Creamy wild mushroom and Madeira pork

Cream, Madeira wine and mushroom-truffle salsa add a touch of luxury to tender pork in this lip-smacking recipe from Jo Pratt
By Jo Pratt
Creamy wild mushroom and Madeira pork
  • Rating:
  • Serves: 4
  • Cook Time: 15 minutes
  • Prep Time: 15 minutes
  • Effort: easy



  • 1 tbsp olive oil
  • 900g packet of stir-fry pork
  • 1 onion, sliced
  • 150 ml madeira
  • 3-4 tbsp wild mushroom and truffle salsa, (such as L'Aquila Salsa Truffina available from most supermarkets)
  • 142ml carton of double cream
  • salt, and freshly ground black pepper


1. Heat the oil in a frying pan over a moderate heat and add the onion. Cook until softened and then stir in the pork.

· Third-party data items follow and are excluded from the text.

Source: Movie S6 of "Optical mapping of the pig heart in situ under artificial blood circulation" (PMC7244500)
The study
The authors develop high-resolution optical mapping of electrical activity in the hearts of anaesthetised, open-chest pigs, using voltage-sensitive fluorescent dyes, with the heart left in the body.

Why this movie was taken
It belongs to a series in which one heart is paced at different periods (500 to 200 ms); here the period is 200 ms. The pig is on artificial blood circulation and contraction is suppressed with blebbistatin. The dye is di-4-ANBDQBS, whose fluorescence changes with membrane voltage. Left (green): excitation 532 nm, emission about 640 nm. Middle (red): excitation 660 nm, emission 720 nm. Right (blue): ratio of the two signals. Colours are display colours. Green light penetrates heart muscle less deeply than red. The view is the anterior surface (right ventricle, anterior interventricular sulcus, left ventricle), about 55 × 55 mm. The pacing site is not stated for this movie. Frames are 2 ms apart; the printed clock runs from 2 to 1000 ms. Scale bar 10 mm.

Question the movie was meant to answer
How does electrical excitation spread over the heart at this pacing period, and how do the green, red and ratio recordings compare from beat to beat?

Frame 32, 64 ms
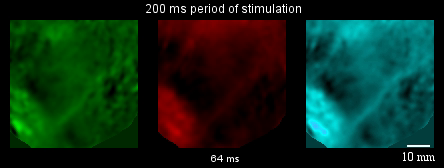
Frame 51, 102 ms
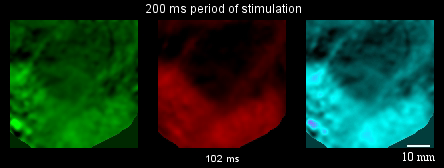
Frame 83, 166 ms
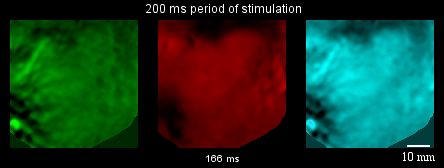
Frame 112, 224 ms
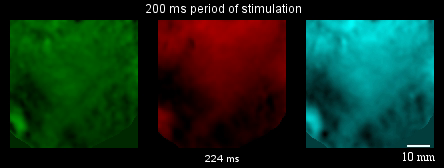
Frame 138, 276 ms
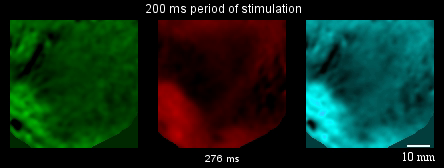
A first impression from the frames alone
A vessel-shaped streak reverses polarity, possibly reporting pulsing blood volume as well as motion. Frames: the narrow streak is bright at about 86-172, 542-606 and 942-1000 ms and dark at about 258-314 and 828-884 ms, with a dim line at about 338-400 and 742-800 ms. These windows fit the bright and dark halves of the 460 ms rhythm. The change is strong in green and ratio but weak in red. Established: haemoglobin absorbs 532 nm light much more strongly than 660 nm light. Inference: filling and emptying of a blood-perfused epicardial vessel could modulate the green recording selectively, so dividing the two signals would keep the change. The notes considered only motion. If this is right, the green recording contains an unintended map of coronary pulsation.

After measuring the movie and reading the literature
Flickering streak looks like an edge, not vessel
A streak in the upper right ventricle of a dye-stained pig heart flips between bright and dark about every 460 ms; it behaves more like a tissue edge that moves than like a filling blood vessel, while the coronary artery nearby shows its own weaker slow signal in both colours.

Two decisive tests could not be run. No raw fluorescence exists to track displacement, and there is no reflectance or coronary pressure record. Motion and pulsation are therefore inferences from spatial pattern.

What is seen is real. A 13 mm streak in the upper right ventricle swings between bright and dark at about 460 ms, independent of the 200 ms pacing. It agrees in sign with the reader's seven windows, the 'dim' ones being dark. It is strong in green and about four times weaker in red, which display gain does not explain. Green is partly clipped to zero.

The vessel reading of this streak is not supported. The streak is one half of a pair: the outer flank has opposite sign in green in 4 of 4 movies profiled, and in red in 3 of 4. The reader had named paired edges as the mark of motion. The dye-loading film S10, aligned by its arteries, shows no vessel there and a step from dark border to stained ventricle close by. The green:red ratio is unstable, 4.1 in S6 and 2.4 in S5. Against this account, S10 gradients explain only a third of the pattern and need a 7-9 pixel shift; the step sits about 2 mm from the streak at the alignment used; alignment varied and one of eight frames showed no step. The streak is nearly absent in S3. A moving border is the best account at about 70%.

The artery nearby carries its own slow signal. In S5 and S6, 2 of 5 pacing movies, a line along the anterior interventricular artery varies at 470-480 ms with one sign across its width in both colours. It matches the S10 arteries (r up to 0.71; left-right mirror 0.16; transposed control 0.59), so the same heart is likely but inferred. Against it: S4 green has no vessel peak, and in S6 phase drifts along the side branch, from -59 to +7 degrees in green, whereas S5 is uniform. The S6 red period is loose, 450-515 ms. The signal is not green-selective, 27 against 22 units in S5, so a haemoglobin mechanism is not shown.

The ratio keeps the change because red is inverted, so the displayed ratio adds the panels, and the colours were probably taken at different times (inference).

The source paper reports residual motion, worse in green, and vessel distortion, but in the text read not this rhythm. Figures S2 and S3, which show this experiment, could not be opened, nor could the 2019 pig ratiometry paper.

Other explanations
1. Blood-volume absorption in a vessel under the streak (about 15%). For: green about 4 times red in S6. Against: no vessel seen in S10, two-signed profile, and a green:red ratio that is neither vessel-specific nor stable: streak 4.1, 2.4, 1.8 and artery 3.9, 1.2, 1.5 in S6, S5, S2 (S2 poorly separated from pacing). Sequential recording could itself vary the ratio, so this is not a full refutation.
2. Voltage alternans (under 5% in S6): 400 ms fits far worse. In S5 the red streak alone does not exclude twice the pacing period (0.164 against 0.206).
3. Display or compression artefact (under 5%): fixed pixels in separate recordings.
4. Vein or fat border moving with the surface (the rest): would look like the main reading; not separable here.
Note: one camera, an emission filter wheel and green recorded 'additionally' imply the colours were taken at different times (inference). Green-red phase differs between streak (+47 degrees) and artery (-64 degrees) in S6.

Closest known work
Nearest opened: PMC7244500 (source): same recordings; reports residual motion stronger in green and vessel distortion. Left as new: the pacing-independent 460-480 ms rhythm and its two spatial forms, a two-signed edge and a one-signed artery line.
PMC7698624 (passages opened): review of pig in situ mapping; motion artefacts and limits of ratiometry, no vessel pulsation in passages read.
PMC10952556 (passages opened): motion artefact and ratiometry in contracting hearts, no vessel pulsation in passages read.
PMC3411684 (opened): rat in situ mapping; no match for vessel, haemoglobin or pulsation.
PMC6704389 (pig in vivo ratiometry, 2019): not available, unread, the main literature gap.
PMC5853087 (abstract only): camera plethysmography in surgery, on skin, no voltage dye.

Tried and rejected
Alternans as the rhythm in S6: rejected. Unequal display gain as the cause of weak red: rejected. Green-selective haemoglobin effect: not supported, since artery amplitudes in S5 are 27 (green) and 22 (red). Quantitative motion prediction from S10 gradients: weak, 32-34%. Artery reading in S4: no vessel peak in green (5.3 against 5.0 beside it). A check gave no output and was redone in checks.

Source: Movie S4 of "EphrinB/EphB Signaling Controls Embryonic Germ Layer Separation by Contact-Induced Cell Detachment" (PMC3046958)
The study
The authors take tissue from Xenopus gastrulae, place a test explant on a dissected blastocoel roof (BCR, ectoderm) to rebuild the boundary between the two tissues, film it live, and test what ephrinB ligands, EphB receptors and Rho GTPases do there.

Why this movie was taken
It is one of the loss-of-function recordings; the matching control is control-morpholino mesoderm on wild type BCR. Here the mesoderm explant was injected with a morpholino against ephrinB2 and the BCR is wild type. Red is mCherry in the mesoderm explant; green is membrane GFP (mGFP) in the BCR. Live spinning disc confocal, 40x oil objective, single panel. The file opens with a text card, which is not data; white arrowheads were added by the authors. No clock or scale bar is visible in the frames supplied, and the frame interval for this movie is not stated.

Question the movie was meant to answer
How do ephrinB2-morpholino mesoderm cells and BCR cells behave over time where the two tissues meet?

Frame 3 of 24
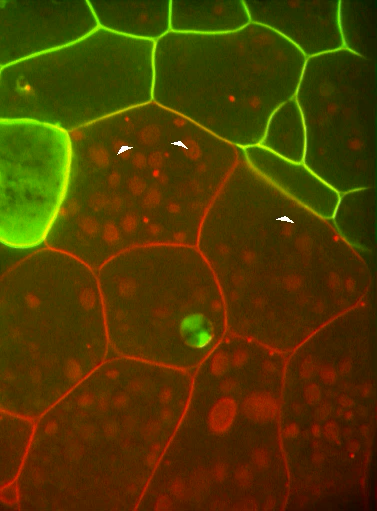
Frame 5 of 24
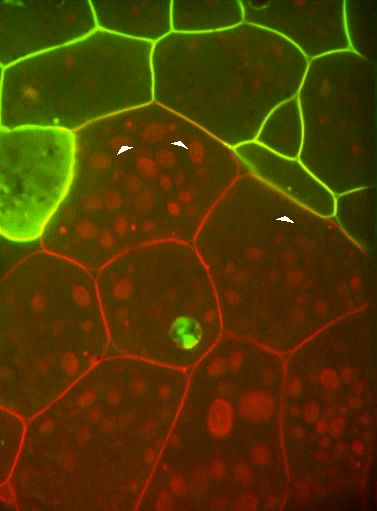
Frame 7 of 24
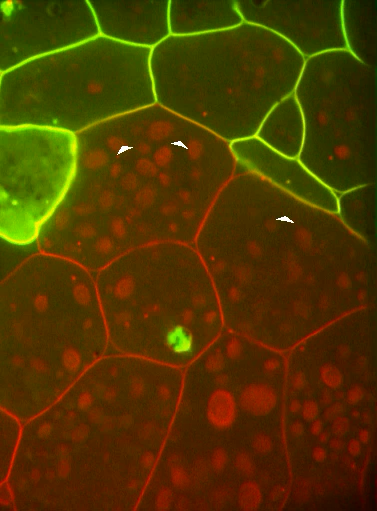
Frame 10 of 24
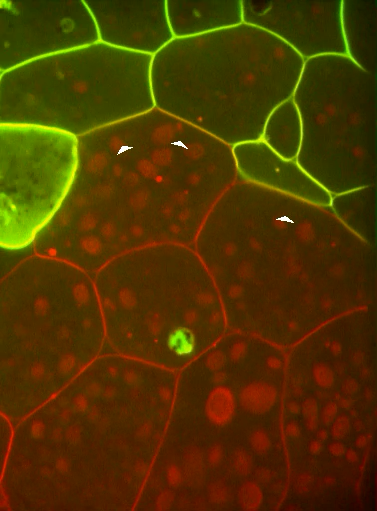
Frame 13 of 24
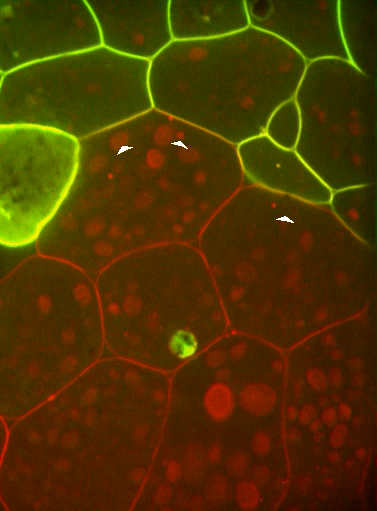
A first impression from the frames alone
A mesoderm cell with no visible BCR contact seems to hold BCR-derived material that is being processed. Seen: the body keeps its place in the cell near one corner. It starts as a round profile with bright and dark sectors (3-5), becomes a smaller irregular clump (6-12), looks rounder and hollower (13-17), and ends dim, speckled and mixed in channel (20-24). The sector pattern differs between neighbouring frames, as if a membrane clump moved within a vacuole. BCR membranes do not fade to the same degree. Established: lysosomal acid quenches GFP more than mCherry. Inference: BCR membrane or a cell fragment was taken up earlier, by trogocytosis, trans-endocytosis of Eph-ephrin complexes or debris clearance, and is now being compacted and acidified. Trans-endocytosis is one known way for Eph-ephrin contacts to end, so the cargo matters. The host cell does not touch the BCR in this plane, so it may have been at the border earlier or touch the BCR above or below. The apparent focal step at 16-17 explains part of the dimming.

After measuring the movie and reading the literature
One mesoderm cell may be digesting ectoderm debris
In one of about eight mesoderm cells in one recording, a round green body, probably swallowed ectoderm debris, shrinks and loses most of its green signal while keeping its red, but its uptake was not filmed and its digestion was not tested.

The claim kept is narrow: one green body, in one of about eight mesoderm cells in view, in one movie, shrinks and loses green. Tests that would show it is swallowed and digested (z-stack, filmed uptake, pH or lysosome marker, death marker, counts across conditions) cannot be run on these files. The one count possible went against a general claim: no persistent body in either of the two other testable movies, S3 and S6, with every frame run. Three others use a yellow explant and cannot test it.

What is seen. The body lies inside the same cell outline in 22 of 22 frames and is the only object the detector finds. It starts about 33 px wide, roughly a third of its host, with bright and dark sectors that rearrange. In frame 3 its interior red is below that of the host cytosol despite green bleed-through, so it displaces cytosol in the imaged plane. Area falls from 847 to 347 px. Integrated green goes from 72k up to 96k, then down to 13k. Ectoderm membranes lose only about 5%.

What speaks against a simple digestion story. Green rose before it fell. A focus step at frames 16-17 removes about 20k of the signal, although the body loses a further 56% afterwards, when ectoderm membranes are steady. Ectoderm structures that should carry no mCherry also redden, and the bright ectoderm cell gains about as much red as the body does. Late integrated red in the body is flat, so red is retained and concentrated rather than shown to be added. The red rim in frames 3-5 disappears after crosstalk correction.

Best reading, inferred at about 60%: debris from a damaged ectoderm cell, perhaps from dissection, compacting in a phagosome-like vacuole. Debris in a pocket between cells is the main rival. Of the first reader's terms, 'compacted' is supported, 'acidified' is untested, and Eph-ephrin trans-endocytosis is poorly supported: published Xenopus endoderm vesicles are 0.05-3 um, this body is large relative to its cell, and the host is depleted of ephrinB2. No link to the morpholino can be made.

The source paper does not report it in the text, legends or the figures opened (1, 4, 6, S3, S7); Fig 4B, the matching panel, shows no such body. The nearest opened paper in kind reports clearance of dying cells by neighbours in mouse blastocysts. What remains new is a single frog example across a tissue boundary, of modest interest.

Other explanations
1. Debris in a pocket or gap between mesoderm cells, cut in section inside the outline, degrading outside the cell: about 17%. For: no z-stack; the body ends against the lower wall; no early rim after correction. Against: cytosol surrounds it in frames 3-6.
2. Out-of-plane body with focus drift and unequal bleaching: about 10%. For: step at 16-17; green rise then fall could be movement through focus; host cytosol green fell about 24%. Against: it displaces host cytosol in the early frames; BCR membranes lost only about 5%.
3. Eph-ephrin trans-endocytosis or trogocytosis: about 7%. For: known in Xenopus endoderm. Against: body about 30% of host-cell diameter against 0.05-3 um vesicles (no scale bar here, so size is relative); ephrinB2 depleted; no visible BCR contact; cargo unknown.
4. Autofluorescent or host-made body: about 6%. For: nothing positive, not excluded. Against: as bright in green as BCR membrane, and no similar green granule in the other cells in view.
For the COLOUR shift alone, GFP redding or growing crosstalk is at least as good as acid quenching; it does not explain shrinkage or selective green loss.

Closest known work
Nearest in kind, opened: PMC8085119, mouse blastocysts, where more than 20% of apoptotic cells are engulfed by neighbouring blastomeres. Same: embryonic cells clear dead neighbours. Differs: mouse, fixed samples, no germ-layer boundary.
Nearest in tissue, opened (passages): PMC5589415, Xenopus gastrula endoderm, ephrinB1-dependent macropinocytosis and trans-endocytosis, vesicles 0.05-3 um. PMC6781437, Gulp1-dependent EphB/ephrinB trogocytosis and membrane uptake in Xenopus endoderm. Both differ in tissue, size and cargo.
Search abstracts only: PMC5836524, PMC13522565, PMC4172438, PMC7405548 and PMC4575167 (GFP/GCaMP green-to-red conversion).
What is left as new: one example of probable ectoderm debris inside a Xenopus mesoderm cell, followed while it shrinks. I found no printed example of this, but the search covers openly licensed titles and abstracts only.

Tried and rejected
Colour shift as evidence of acid: not usable, because BCR structures redden too. Late red as new host label: not shown, integrated red flat in 17-24. Host membrane rim from frame 3: not supported after correction. Focus or general bleaching as the whole cause: unlikely, given the BCR comparators, but local effects remain possible. A morpholino effect: cannot be tested with one body. Repeats in all frames of S3 and S6: none persistent. Clues in Figs 4B, S3, S7: none.

2. Continue to fry until the pork is cooked through. Increase the heat and pour in the Madeira. Bubble the mixture until the Madeira has reduced by half.

3. Stir in the mushroom and truffle salsa and cream. Season to taste with salt and freshly ground black pepper. Simmer for a couple of minutes to thicken the sauce, and then serve immediately.